## Records shown
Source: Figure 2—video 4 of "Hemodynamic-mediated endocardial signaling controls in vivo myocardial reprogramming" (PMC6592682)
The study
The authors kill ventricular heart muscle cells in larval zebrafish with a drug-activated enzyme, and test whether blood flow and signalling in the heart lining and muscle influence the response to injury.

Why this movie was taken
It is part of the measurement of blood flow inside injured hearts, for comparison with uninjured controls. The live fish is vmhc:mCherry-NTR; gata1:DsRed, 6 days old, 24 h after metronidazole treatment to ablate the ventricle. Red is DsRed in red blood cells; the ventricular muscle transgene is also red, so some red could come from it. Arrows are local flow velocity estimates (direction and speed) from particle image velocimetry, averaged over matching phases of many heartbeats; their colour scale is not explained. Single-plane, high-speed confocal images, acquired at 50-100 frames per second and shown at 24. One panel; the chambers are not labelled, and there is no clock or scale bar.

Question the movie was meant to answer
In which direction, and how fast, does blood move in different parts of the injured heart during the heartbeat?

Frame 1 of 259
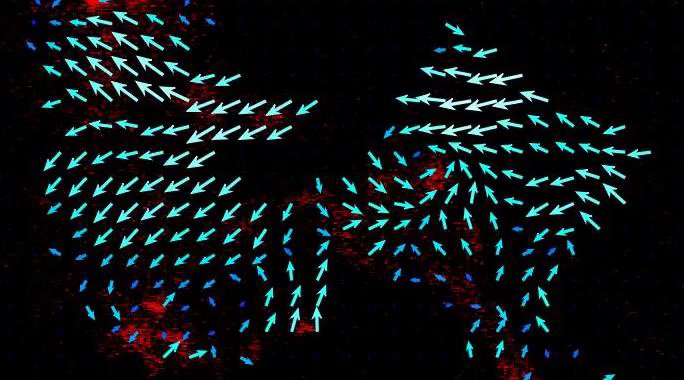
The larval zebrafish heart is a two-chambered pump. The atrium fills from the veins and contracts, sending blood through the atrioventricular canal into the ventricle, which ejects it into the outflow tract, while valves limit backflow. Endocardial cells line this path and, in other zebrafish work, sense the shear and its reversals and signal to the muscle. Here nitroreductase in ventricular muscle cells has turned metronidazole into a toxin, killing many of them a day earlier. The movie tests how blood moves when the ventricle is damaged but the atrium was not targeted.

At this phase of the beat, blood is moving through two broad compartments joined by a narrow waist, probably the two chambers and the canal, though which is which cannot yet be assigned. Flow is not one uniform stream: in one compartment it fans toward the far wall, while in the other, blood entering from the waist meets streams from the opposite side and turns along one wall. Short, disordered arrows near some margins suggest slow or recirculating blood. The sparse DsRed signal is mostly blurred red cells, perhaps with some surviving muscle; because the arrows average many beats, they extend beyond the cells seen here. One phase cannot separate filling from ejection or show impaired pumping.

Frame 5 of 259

## What to do
Output the records above verbatim. Pictures stay out.

## Task output
Source: Figure 2—video 4 of "Hemodynamic-mediated endocardial signaling controls in vivo myocardial reprogramming" (PMC6592682)
The study
The authors kill ventricular heart muscle cells in larval zebrafish with a drug-activated enzyme, and test whether blood flow and signalling in the heart lining and muscle influence the response to injury.

Why this movie was taken
It is part of the measurement of blood flow inside injured hearts, for comparison with uninjured controls. The live fish is vmhc:mCherry-NTR; gata1:DsRed, 6 days old, 24 h after metronidazole treatment to ablate the ventricle. Red is DsRed in red blood cells; the ventricular muscle transgene is also red, so some red could come from it. Arrows are local flow velocity estimates (direction and speed) from particle image velocimetry, averaged over matching phases of many heartbeats; their colour scale is not explained. Single-plane, high-speed confocal images, acquired at 50-100 frames per second and shown at 24. One panel; the chambers are not labelled, and there is no clock or scale bar.

Question the movie was meant to answer
In which direction, and how fast, does blood move in different parts of the injured heart during the heartbeat?

Frame 1 of 259
The larval zebrafish heart is a two-chambered pump. The atrium fills from the veins and contracts, sending blood through the atrioventricular canal into the ventricle, which ejects it into the outflow tract, while valves limit backflow. Endocardial cells line this path and, in other zebrafish work, sense the shear and its reversals and signal to the muscle. Here nitroreductase in ventricular muscle cells has turned metronidazole into a toxin, killing many of them a day earlier. The movie tests how blood moves when the ventricle is damaged but the atrium was not targeted.

At this phase of the beat, blood is moving through two broad compartments joined by a narrow waist, probably the two chambers and the canal, though which is which cannot yet be assigned. Flow is not one uniform stream: in one compartment it fans toward the far wall, while in the other, blood entering from the waist meets streams from the opposite side and turns along one wall. Short, disordered arrows near some margins suggest slow or recirculating blood. The sparse DsRed signal is mostly blurred red cells, perhaps with some surviving muscle; because the arrows average many beats, they extend beyond the cells seen here. One phase cannot separate filling from ejection or show impaired pumping.

Frame 5 of 259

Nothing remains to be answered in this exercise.